Un peu de bon sens dans un paysage  saturé de macronisme ?

Il y a une semaine, Laurent Wauquiez était l'invité de l'Emission politique sur France 2. Le moins que l'on puisse dire, c'est que les journalistes n'ont eu, ni avant, ni après, aucune intention de le ménager. Avant la fin de la première minute, dès l'allusion mordante de Léa Salamé à la fin peu glorieuse du héros de la série House of Cards, l’homme politique Underwood, incarné par Kevin Spacey, qu'il dit admirer, le ton est donné. Et sitôt l'émission achevée, la presse fait tourner en boucle le jugement du PAF : la plus mauvaise audience de l'émission. Circulez, il n'y a rien à voir.

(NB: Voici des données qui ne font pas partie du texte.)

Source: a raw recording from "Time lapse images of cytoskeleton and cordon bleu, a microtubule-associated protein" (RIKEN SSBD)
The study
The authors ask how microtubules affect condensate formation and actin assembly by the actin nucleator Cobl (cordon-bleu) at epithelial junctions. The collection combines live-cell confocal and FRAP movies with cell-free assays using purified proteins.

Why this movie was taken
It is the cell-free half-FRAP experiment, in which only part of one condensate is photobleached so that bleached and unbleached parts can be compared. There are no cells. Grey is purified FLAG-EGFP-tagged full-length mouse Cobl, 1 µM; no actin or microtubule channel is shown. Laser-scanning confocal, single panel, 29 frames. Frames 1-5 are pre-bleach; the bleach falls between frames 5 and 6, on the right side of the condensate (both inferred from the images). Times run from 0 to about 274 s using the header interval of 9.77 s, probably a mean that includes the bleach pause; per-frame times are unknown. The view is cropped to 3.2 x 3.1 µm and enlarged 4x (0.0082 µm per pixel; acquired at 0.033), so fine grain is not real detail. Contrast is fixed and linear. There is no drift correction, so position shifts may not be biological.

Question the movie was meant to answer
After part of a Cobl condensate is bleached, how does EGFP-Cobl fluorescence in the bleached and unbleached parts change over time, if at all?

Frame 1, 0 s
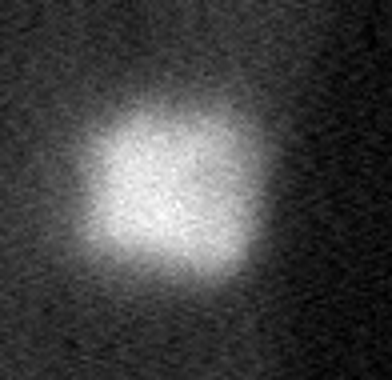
Purified EGFP-Cobl has gathered into a dense condensate about 1.5 µm across, surrounded by a much dimmer solution that probably contains dilute Cobl. Cobl is an actin nucleator: in other work, its WH2 domains bind actin monomers and help them start a filament. Much of the protein is predicted to be disordered, and many weak contacts between such chains probably hold the condensate together. With no cell present, any mobility seen here must come from the protein and its buffer.

Half-bleaching will test how freely those molecules move. If Cobl mixes inside the condensate, the bleached side should brighten as the unbleached side dims. If it exchanges mainly with the solution, the bleached side should recover with little matching loss. If the contacts are long-lived, the boundary should persist.

The condensate is still unbleached, and Cobl fills it without a hollow core or separate clumps. Its outline is squarish, with a bulge at the lower right, rather than round; this may reflect incomplete relaxation after smaller condensates merged, or a gel-like interior, but one blurred frame cannot decide. The right side is already slightly dimmer, as is the solution beside it, so later comparisons need this uneven baseline.

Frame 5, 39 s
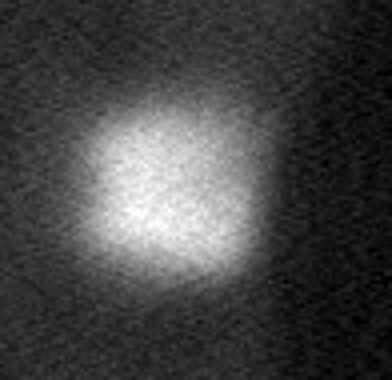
The condensate holds steady before the bleach: Cobl neither visibly joins nor leaves it in net amount, as its size and overall brightness barely change over 39 s. Molecules could still be swapping in and out at equal rates, which uniform labelling cannot reveal. Routine imaging also causes little overall fading, so a large drop on one side at the next step can be attributed to the bleach.

The squarish outline and lower-right bulge persist through all five frames, so the shape noted earlier was not a momentary distortion. In other systems, runny protein droplets this small round up within seconds. Here the Cobl contacts may therefore rearrange slowly, making the interior very viscous or gel-like, although sticking to the glass could also pin the outline.

The upper-right part looks slightly dimmer in the last two frames. This could be a small tilt or focus change rather than lost Cobl, and it makes this latest frame the better baseline for that side.

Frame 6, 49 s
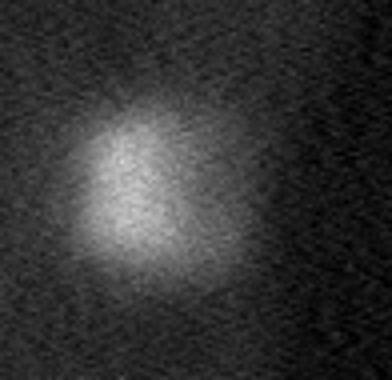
The bleach has darkened EGFP on the right side of the condensate, leaving two labelled populations whose mixing can now be followed. The Cobl itself has probably not left: bleaching destroys fluorescence, not the protein. The right side keeps about a third of its signal above the solution level, which still traces the old outline, including the lower-right bulge; this remainder may be unbleached Cobl, blur from other depths, or molecules that have already moved in.

The unbleached left side has also dimmed, by roughly a fifth, least at its outer edge and most toward the bleached half, so the brightness grades across nearly the whole condensate rather than meeting at a sharp boundary. Two explanations fit. Bright and bleached Cobl may have begun swapping across the boundary during the unrecorded time between the bleach and this frame. Alternatively, the bleaching beam, which is wide relative to a 1.5 µm condensate, may have spilled over and bleached part of the left side directly; a focus change could add to the dimming. One post-bleach frame cannot separate these.

Even so, the strong contrast that remains shows that Cobl had not fully mixed by this frame. Recovery should be judged from here, using both sides' new levels.

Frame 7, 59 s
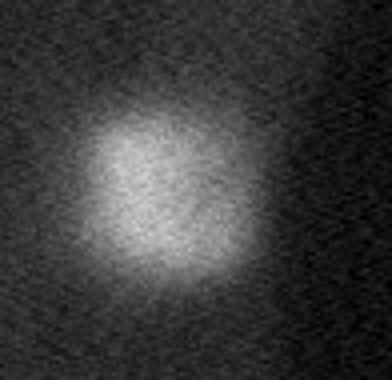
Fluorescent Cobl has appeared across the bleached side within about one frame interval: the right half regains nearly half of the signal the bleach removed and is well lit out to its old edge, including the lower-right bulge. It remains dimmer than the left, so replacement is incomplete. The upper right looks dimmest, but it was already dimmer before the bleach, and relative to that baseline it recovers as far as the lower right.

The pattern says something about the route. Cobl diffusing in from the left should refill the boundary first and drain the left by a similar amount. Instead the recovered fraction is nearly the same from beside the boundary to the far edge, and the left loses only a few percent at its outer margin, far less than the right gains. Some internal mixing may be present, but most of the gain probably comes from solution or from parts of the condensate above and below; EGFP recovering from a reversible dark state could also brighten the whole bleached side. A focus change alone fits poorly, because it should have brightened the left too.

If the returning signal is newly arrived protein, many Cobl contacts must break and re-form within seconds, which weakens my earlier suggestion of a gel-like interior; surface pinning may better explain the persistent squarish outline.

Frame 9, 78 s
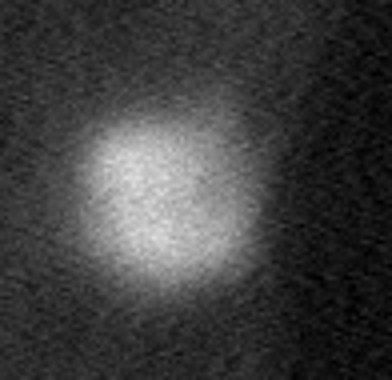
Cobl keeps replacing bleached with fluorescent molecules, but more slowly than in the first interval after the bleach: the bleached side climbs from about 70% of its pre-bleach signal at 59 s to about 80% at 78 s. The lower right now blends almost smoothly into the left. The upper right still looks darker, but measured against its own dimmer pre-bleach level it has recovered just as far as the lower right, so nothing yet singles it out as a slow region.

The left side brightens too, by several percent, which is informative: internal mixing should drain it. Fluorescent Cobl probably enters from solution or from parts of the condensate above and below, offsetting any loss to the right. A focus change could also raise both sides together, especially as the condensate's position shifts slightly. A shallow left–right gradient persists, so internal mixing has not erased the difference between the halves.

The outline looks rounder at 78 s, hinting at fluid relaxation, but one frame cannot exclude a different optical slice.

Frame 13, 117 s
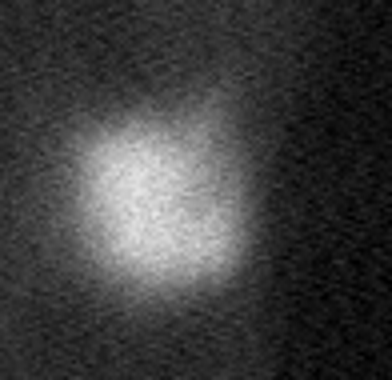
Exchange of bleached for fluorescent Cobl has slowed to a small, gradual gain. From 78 to 117 s, the lower right fills in until it nearly matches the left. The left side shows no sustained dimming, so the frames continue to favour supply from solution or from other depths of the condensate over a simple left-to-right transfer, though focus changes could hide a small loss. A fast early rise followed by this slow phase would fit two Cobl populations, one exchanging readily and one held by longer-lived contacts.

The upper right now parts company with the lower right. It keeps pace until about 88–98 s, then stops gaining and dims slightly by 117 s. A pool that exchanges slowly would lag but should not lose fluorescence, so this corner is more likely thinning or leaving the focal plane than waiting for replacement. A faint spur there, already hinted at 78 s, stands out more now and fits such a change in shape or slice.

The squarish outline has returned, so the rounder shape at 78 s was probably not fluid relaxation. Pinning to glass or slow internal rearrangement both remain possible.

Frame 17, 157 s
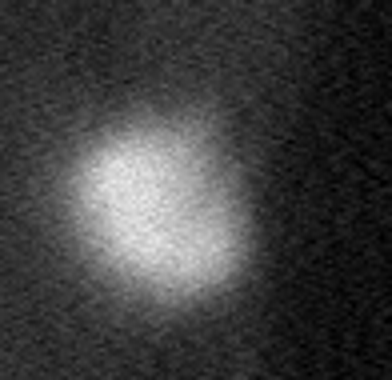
Cobl exchange has slowed to a creep: between 117 and 157 s the left side and the lower right each gain only about 3–5% of their pre-bleach signal, and the lower right stays close to the left. Molecules are probably still swapping, but once bright and bleached Cobl are similarly mixed on both sides, exchange hardly shows. The upper right does not share the gain clearly and, if anything, dims further.

A long-lived, immobile Cobl fraction should leave a deficit across the whole bleached side. The lower right's near match therefore argues against a large held fraction there, and weakens my two-population reading at 117 s. The upper right is more likely thin or partly out of the focal plane, since slower exchange or deeper bleaching would not make it lose signal.

The condensate gradually looks more oblong, stretched from upper left to lower right as its upper-right shoulder recedes. The spur persists through 147 s, then softens. Fluid relaxation should round the outline instead, so slow tilting or a changing optical slice is the likelier cause.

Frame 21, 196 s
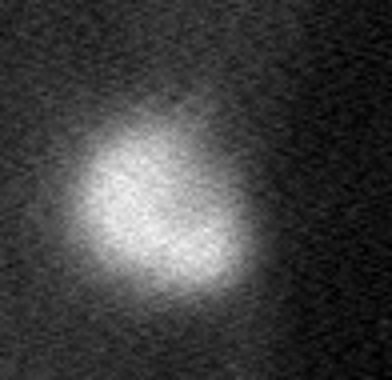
The two parts of the bleached side now change in opposite directions: from 157 to 196 s the lower right gains roughly 13% of its pre-bleach signal, most of it by 176 s, and reaches the left's level, while the upper right dims further. The left gains about 5% and still shows no matching loss, which again favours supply from solution or other depths over simple left-to-right transfer. Exchange could brighten the lower right, but it would not dim its neighbour, so part of both changes probably comes from the condensate tilting or its slice changing.

The full match at the lower right further weakens the case for a large immobile Cobl fraction there. From 166 s that region reads as a rounded lobe, with a dim wedge cutting in from the upper right. Because the wedge forms after this corner had already regained most of its baseline signal, it is probably thinner or out-of-focus material rather than Cobl that was never replaced. The bean-like outline could reflect two condensates that never fully fused, but no fusion was seen, and tilting could produce the same shape.

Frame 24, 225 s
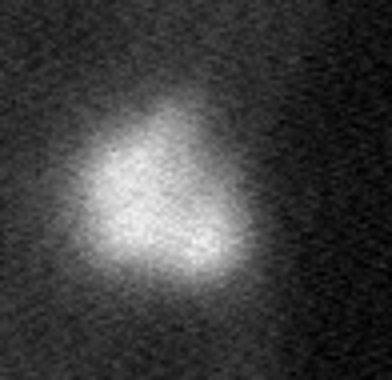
Exchange of bleached for fluorescent Cobl no longer produces a clear net change: from 196 to 225 s the lower-right lobe stays as bright as the left, and neither side gains or loses beyond flicker. Labelled and bleached molecules are probably well mixed in these two regions, although ongoing exchange is now invisible. The dim wedge at the upper right persists.

What changes is the shape of the condensate. A bulge at its top strengthens step by step from 206 s, drawing the outline toward a three-cornered form, while the lower edge flattens between the two bright lobes. Surface tension in a freely flowing droplet should pull such corners in, so this is not simple rounding. Rolling or tilting of an already irregular condensate could bring the bulge into the focal plane; a small neighbouring condensate joining it is possible, but no separate body is seen approaching. The bulge may be the spur I saw soften after 147 s, which would make that spur a lasting feature passing in and out of focus.

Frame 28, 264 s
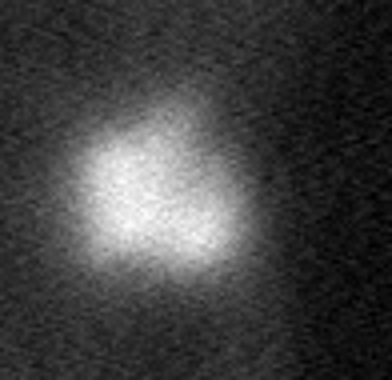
Cobl in the bleached lower-right lobe stays at its exchange plateau from 225 to 264 s, while the left side gains another 5% or so, returning to about its pre-bleach level. Bleached Cobl on the left may still be swapping for bright molecules from outside the plane, though a small tilt or focus change could do the same. With the label this evenly shared, the movie can no longer show how fast molecules swap. The dim wedge at the upper right also persists. Since this corner once recovered along with the lower right and then lost signal, the wedge probably marks thinner or out-of-focus material rather than bleached molecules still waiting to be replaced.

The shape stays irregular. The top bulge narrows into a spur whose brightness and height hold within flicker, and the lower edge keeps a shallow notch between the two lobes. A small fluid condensate that had just merged should be drawn into the body, so the fusion I allowed at 225 s looks less likely; tilt or focus drift fits better. Mobile molecules and an outline that does not round up can coexist if the surface is pinned or the network relaxes slowly.

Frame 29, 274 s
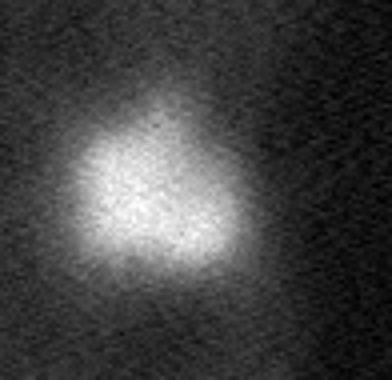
Cobl shows no further net exchange in this last interval: the left side and the bleached lower-right lobe remain similarly bright, and neither changes beyond flicker. The dim upper-right wedge and the top spur also persist. The whole condensate shifts slightly, which fits drift or tilt better than reshaping.

Over the movie, most Cobl in the lower right proved replaceable: about half of the lost fluorescence returned within the first interval after the bleach, and the rest crept up over roughly two minutes. The unbleached side never showed a matching loss after the first post-bleach frame; it climbed back to about its starting level, and the plane as a whole rose from a little over half to about nine-tenths of its pre-bleach signal. Internal mixing cannot add signal, so supply from solution or other depths probably contributed, though focus changes and reversible EGFP dark states prevent a firm split between routes. Cobl contacts therefore seem to turn over within seconds to minutes, even though the condensate never rounds up.

The upper right is unlikely to hold a large slow pool: it recovered in step with the lower right until about 88–98 s and dimmed only afterwards, as the shape changed. Thinner or out-of-focus material explains that better, although one plane cannot prove it.

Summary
Purified EGFP-Cobl forms a dense condensate about 1.5 µm across, surrounded by a dimmer solution and probably held together by many weak contacts between flexible chains. From 0 to 39 s its brightness and squarish outline stay nearly steady. By 49 s the bleach has darkened the right side to about a third of its signal above solution and dimmed the left by roughly a fifth.

By 59 s the right side has regained nearly half of what it lost, evenly from the boundary to the far edge, so bleached Cobl there is probably being replaced by fluorescent Cobl. Recovery then slows. The lower right nearly matches the left by 117 s and matches it by 196 s. The upper right recovers equally well relative to its own dimmer baseline until about 88–98 s, then dims as the shape changes. The left side brightens too, reaching about its pre-bleach level by 264 s. Signal in the imaged plane rises from a little over half to about nine-tenths of its pre-bleach value. Mixing within a half-bleached plane cannot do that, so supply from solution or other depths probably contributes, unless focus changes or reversible EGFP dark states explain it. The condensate never rounds up. After about 200 s it looks three-cornered, with a spur at the top, probably through tilt or focus drift.

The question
Partly answered. Fluorescence on the bleached side clearly recovers: about half of the loss returns between 49 and 59 s, and the lower right creeps up until about 196 s, then matches the left (225 and 274 s). The upper right rises in step with it at first, then loses signal.

The unbleached side drops between 39 and 49 s, which may reflect beam spillover, focus or rapid mixing. After that it loses at most a few percent at its outer edge by 59 s, then regains brightness (117, 157 and 264 s) as its neighbour recovers. In other work, coacervates that mix internally with little outside exchange lost up to half the signal of their unbleached half (PMC9758202); no such loss follows 49 s here, though an earlier one could have been missed. Cobl is therefore probably mobile, with much of the supply from outside the plane, but the movie cannot apportion internal mixing and outside supply. Unknown frame times, shifting shape and focus, and a single condensate also prevent a reliable rate or mobile fraction.

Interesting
1. Both sides brighten after the bleach, and the bleached side recovers evenly rather than from the boundary inward. Cobl from solution or other depths may replace bleached molecules, or net growth may add Cobl; GFP can also return from a reversible dark state (PMC4169462). Moderately sure that internal left-to-right mixing is not the main route; unsure which other source is. Bleaching whole condensates with z-stacks, then repeating after diluting the solution, would separate internal mixing from exchange, and fixed condensates would expose reversible dark states.

2. Replaceable Cobl coexists with an outline that never rounds up. Molecules may move through a slowly relaxing network, or the surface may be pinned to glass. The irregular shape is clear; its cause is not. Passivated glass, fusion assays or optical-trap stretching could distinguish these.

3. The upper right first recovers with the lower right, then dims from about 98 s while the lower right keeps gaining; a spur appears nearby by 117 s, with a similar one at the top later. Slow exchange would not reverse a recovery, so thin or out-of-focus material is likelier; an incompletely fused particle is possible. Moderately confident that this is not a slow pool, less so of the cause. A second Cobl label left unbleached, imaged in z-stacks, would show whether protein is missing there or only fluorescence.

Mais pour être juste, il faut voir d'où il arrive. A titre personnel, un passé assez inconsistant, derrière lui, un parti en miettes, un discours des Républicains inaudible, et pour couronner le tout l'omniprésence macronienne.

Mauvaise audience, mais pour ceux qui l'ont écouté, il a convaincu, alors qu'il partait de loin. Et l'on se dit, à l'entendre, après la déferlante d'anti-élitisme des derniers mois, vomie par les militants d'En marche, que le discours d'un homme qui sait réfléchir, et plutôt bien formé, ce n'est pas si désagréable.

Son face-à-face avec Alain Minc fut mémorable. Au conseiller des princes, qui vient lui rappeler le politiquement correct de ses jeunes années, il rétorque, avec de la facilité, mais surtout un agacement bien justifié, que seuls les imbéciles ne changent pas d'avis, et que le monde, lui, a changé.

Sur le sujet épineux de l'Islam, on lui avait trouvé la contradictrice parfaite, Houria Abdelouahed, psychanalyste franco-marocaine, et maître de conférences à l’université Paris VII, spécialiste du "féminin dans l'Islam", modèle d'intégration comme on n'en trouve que sur les plateaux de télévision. Au petit jeu de l'exégèse du Coran, il reconnaît ses torts, mais rappelle à ce "modèle" d'intégration sur mesure que jamais elle ne se risquerait à condamner l'intégrisme islamique.

Sur la question de l'adoption par les couples homosexuels, on pourra évidemment regretter qu'il n'y ait pas dans sa bouche de remise en cause claire de la Loi Taubira, sans laquelle il n'y a pas d'adoption possible. On lui a déniché là encore l'adversaire idéale, la maman qui a "fait" un enfant (baptisé, par surcroît) avec son épouse par amour, pour injecter la dose incompressible de sentimentalisme à un débat éculé. En plus le bambin mange 5 fruits et légumes par jour et trie ses emballages. Une famille comme les autres. Mais Wauquiez ne se laisse pas enfermer dans un larmoiement plein de bons sentiments. Il rappelle que le bien commun, premier souci du politique, n'est pas une affaire de cas personnels et d'émotion. Il déstabilise son adversaire, qui obnubilée par ses revendications, n'arrive pas à répondre clairement en condamnant la sélection eugénique que permet, de fait, la PMA : « ce n’est pas mon sujet », dit-elle.

Ce n’est pas son sujet, mais c’est bien le nôtre. Et l’on saura gré à Laurent Wauquiez, avec toutes les limites de l’exercice et du personnage, d’avoir diffusé – un peu – de bon sens dans un paysage médiatique encore saturé de macronisme.